Iraqi Banks Gaining Ground


This is a couple days behind, but I thought it might be of interest to a few visitors: Iraq's Ailing Banking Industry Is Slowly Reviving.

Still, the fall of the Hussein regime has encouraged the private sector.

At least two new banks have opened since April 2003, and eight others have submitted applications to open. Foreigners have begun venturing in, taking advantage of investment laws that grant non-Iraqis a level of access to the country unprecedented in much of the Middle East. And Iraqi banks, mostly barred by Mr. Hussein from ties to the outside world, have been welcoming foreigners and venturing abroad as well.

It's a largely unresearched position, but I still contend that economic development will preceed physical security on the level we'd like to see (that is, without the need for armed patrols in neighborhoods). People will be far less willing to join or tacitly support armed resistance if they've got something to lose. Which makes this a disturbing statistic:

Indeed, Iraq's tight credit market has gotten worse. According to a study by Citigroup, which has no banking operations in Iraq, nearly 30 percent of the country's banking assets remain uninvested, up from 12 percent in 2001.


For those interested in the Iraqi economy, Arthur Chrenkoff's latest has a swath of goods links, including an Iraq-Jordan free trade zone and the future opening of two new International airports--in Basra and Najaf.

Also the article you linked to has this:

At the government-owned banks, the branches are cold, musty chambers where customers stand in line for hours as employees sit idly at their desks. While the private banks tend to look better, there are no cash machines or online payments in Iraq. Banks handle transactions by hand rather than using electronic Swift codes, for Society for Worldwide Interbank Financial Telecommunication, the international standard for moving money.
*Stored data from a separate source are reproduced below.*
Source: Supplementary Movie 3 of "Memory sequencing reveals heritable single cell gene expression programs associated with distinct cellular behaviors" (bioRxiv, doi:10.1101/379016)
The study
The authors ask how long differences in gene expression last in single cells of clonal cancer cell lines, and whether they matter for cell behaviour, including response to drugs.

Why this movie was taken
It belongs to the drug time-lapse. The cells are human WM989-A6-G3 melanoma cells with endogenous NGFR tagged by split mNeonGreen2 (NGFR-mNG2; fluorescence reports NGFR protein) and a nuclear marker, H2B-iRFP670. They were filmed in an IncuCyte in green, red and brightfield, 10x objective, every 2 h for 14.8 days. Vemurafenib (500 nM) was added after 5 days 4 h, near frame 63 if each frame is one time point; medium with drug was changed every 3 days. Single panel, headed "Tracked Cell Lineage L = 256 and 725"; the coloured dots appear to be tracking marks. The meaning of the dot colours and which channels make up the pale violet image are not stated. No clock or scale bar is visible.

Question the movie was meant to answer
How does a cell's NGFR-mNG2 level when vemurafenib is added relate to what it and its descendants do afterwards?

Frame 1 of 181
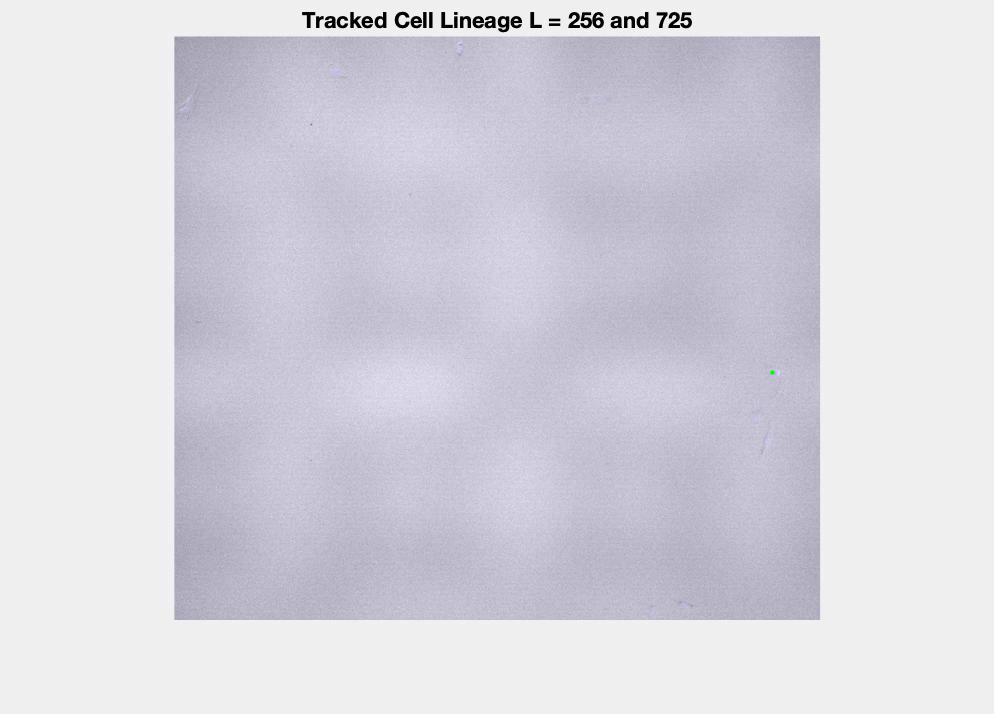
WM989 melanoma cells depend on mutant BRAF (V600E, known for this line), which keeps MEK and ERK active and drives cyclin D1 expression and division without growth-factor input. Vemurafenib blocks that kinase, so most cells are expected to arrest or die. In earlier work on this line, rare cells transiently expressing high levels of resistance markers, NGFR among them, were more likely to survive and found resistant colonies, although the cells are clonal. NGFR is a neural crest receptor at the cell surface, and its expression in melanoma usually accompanies a less differentiated state. The mNG2 tag reports how much NGFR protein a cell carries, and H2B-iRFP670 marks the nucleus so that mother and daughters can be linked. The experiment asks whether the NGFR level at drug addition, and its inheritance, predicts the family's fate.

At this point the cells are drug-free and very sparse: only a few faint bodies are scattered near the field's edges, some of them drawn out like spread, adherent melanoma cells. They have ample room to divide and little neighbour contact. Only one tracking mark is evident although two lineages are named, so the second founder may not be tracked yet. NGFR level cannot be judged here; the broad mottling is uneven background, not cells.

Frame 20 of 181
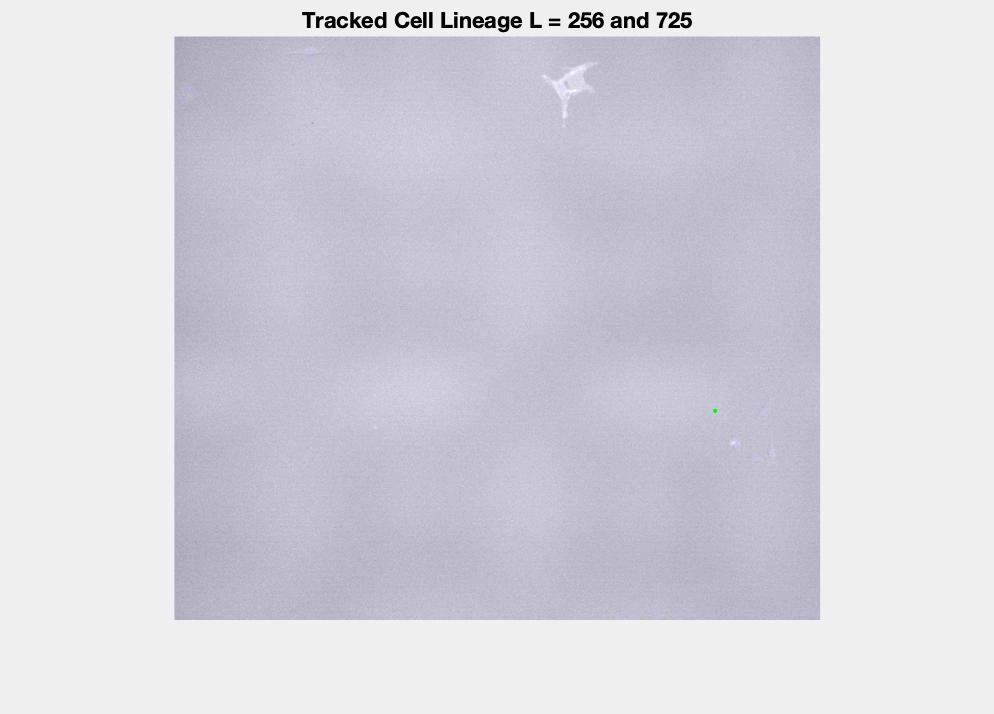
Without drug, two touching cells, probably sisters, are switching into a high-NGFR state together. Near the top of the field one faint flat cell at frame 1 gives way to two compact, adjacent bodies at frame 4, which fits a division just completed. They respread, a branched signal is visible over the pair by frame 10, and it rises about fivefold by frame 20, roughly 20 h later, when two bodies can be told apart. The signal fills the cell bodies and processes, which fits NGFR-mNG2 at the cell surface and not H2B-iRFP670. Because the cells stay spread while it rises, new protein accumulating is likelier than concentration by retraction, probably from a spontaneous rise in transcription. A shared predisposition from the mother would explain both sisters rising at once, though contact between them could too. Other cells remain faint, so the clone is already heterogeneous before vemurafenib.

These bright cells carry no tracking mark. Near the opposite edge, the single mark becomes two by frame 11, possibly daughters of a division or the second named founder. The pair moves close together, and only one mark is evident now; overlap, a lost track and cell loss cannot be separated.

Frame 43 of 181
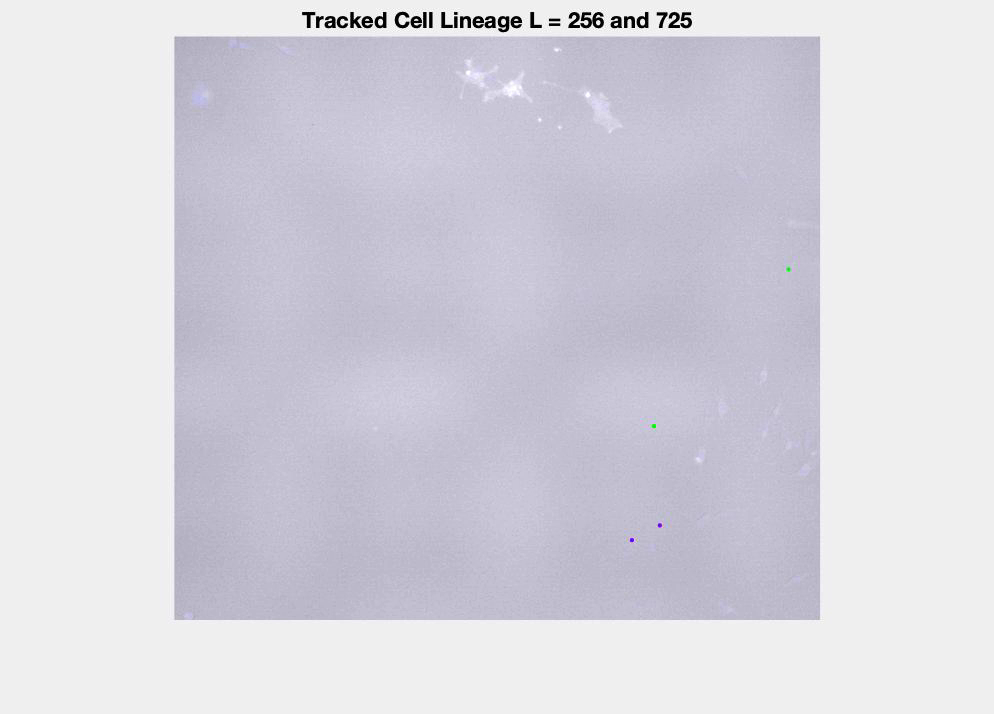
The NGFR-high state passes through cell division while the culture is still drug-free. The two bright cells stay linked, then separate, and the brighter one rounds into an intensely bright ball at frame 38, becomes bilobed at frame 39 and is two elongated bodies by frame 40, respreading as two branched cells by frame 43. Rounding, cleavage and respreading within about 4 h is mitosis, not death. Both daughters remain bright, as expected if surface NGFR is shared between them, probably with continued synthesis. The third bright cell, the probable sister of the one that divided, stays spread and dimmer. The small bright specks nearby may be membrane fragments shed by these motile cells.

The tracked families divide without comparable NGFR signal. A differently coloured mark appears at frame 23 and becomes an adjacent pair at frames 37 to 38, which then separates. This is probably the second founder, so the earlier pair was more likely daughters of the first. That first family reaches three marks, but only two remain from frame 40; the third goes missing well inside the field, so cell loss or a broken track is likelier than exit. More faint cells also populate that side, through division or immigration.

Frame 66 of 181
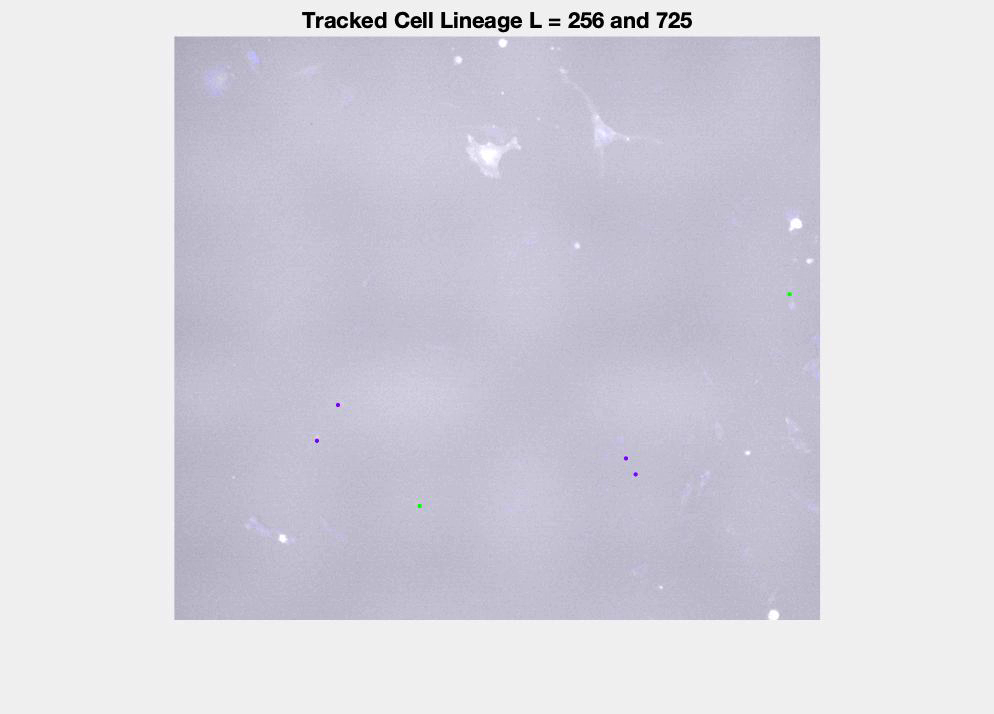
NGFR-high relatives are diverging while the low-signal families keep cycling. Of the two bright daughters born near frame 40, one rounds into a small ball at frame 53 and is followed by two dim, linked bodies with two nucleus-like spots by frames 55 to 57; their combined signal is roughly half that of the parent. This is probably a division after which NGFR falls, by lost synthesis or shed membrane. The other daughter rounds at frames 55, 57 and 58, respreads without a clear extra cell, and brightens to frame 66. The third bright cell rounds only at frame 48 and respreads as one, so rounding alone does not report division. The state therefore outlasts brief fluctuations in some relatives but not all.

The second tracked family divides again: the member that migrates far across the empty dish becomes a pair by frame 59, about 44 h after its birth, and its sister by frame 66, about 58 h. The first family forms pairs at frames 53 to 55 and 62 to 63, each soon a single mark, so loss and broken tracking remain open.

By frame count vemurafenib would have arrived about 6 h ago, but nothing resembling a medium exchange is visible near frame 63, so these cells may still be drug-free. New bright round bodies could be mitotic, dying or detached cells; some appear before frame 63.

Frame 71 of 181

Yet the Dinar commenters are talking about electronically sending money to Al-Warka bank all the time...

I've not ventured into that comment section. I wonder how they're doing it if not by the method mentioned in the article? I'm sure someone over there has come up with a way.

From my understanding of US urban economic development strategies, basic security, at a much higher level than you are aiming for in this post, is a fundamental pre-req for successful economic activity. The same goes with Beirut (once the shooting stopped, economic activity exploded, but the shooting had to stop) etc.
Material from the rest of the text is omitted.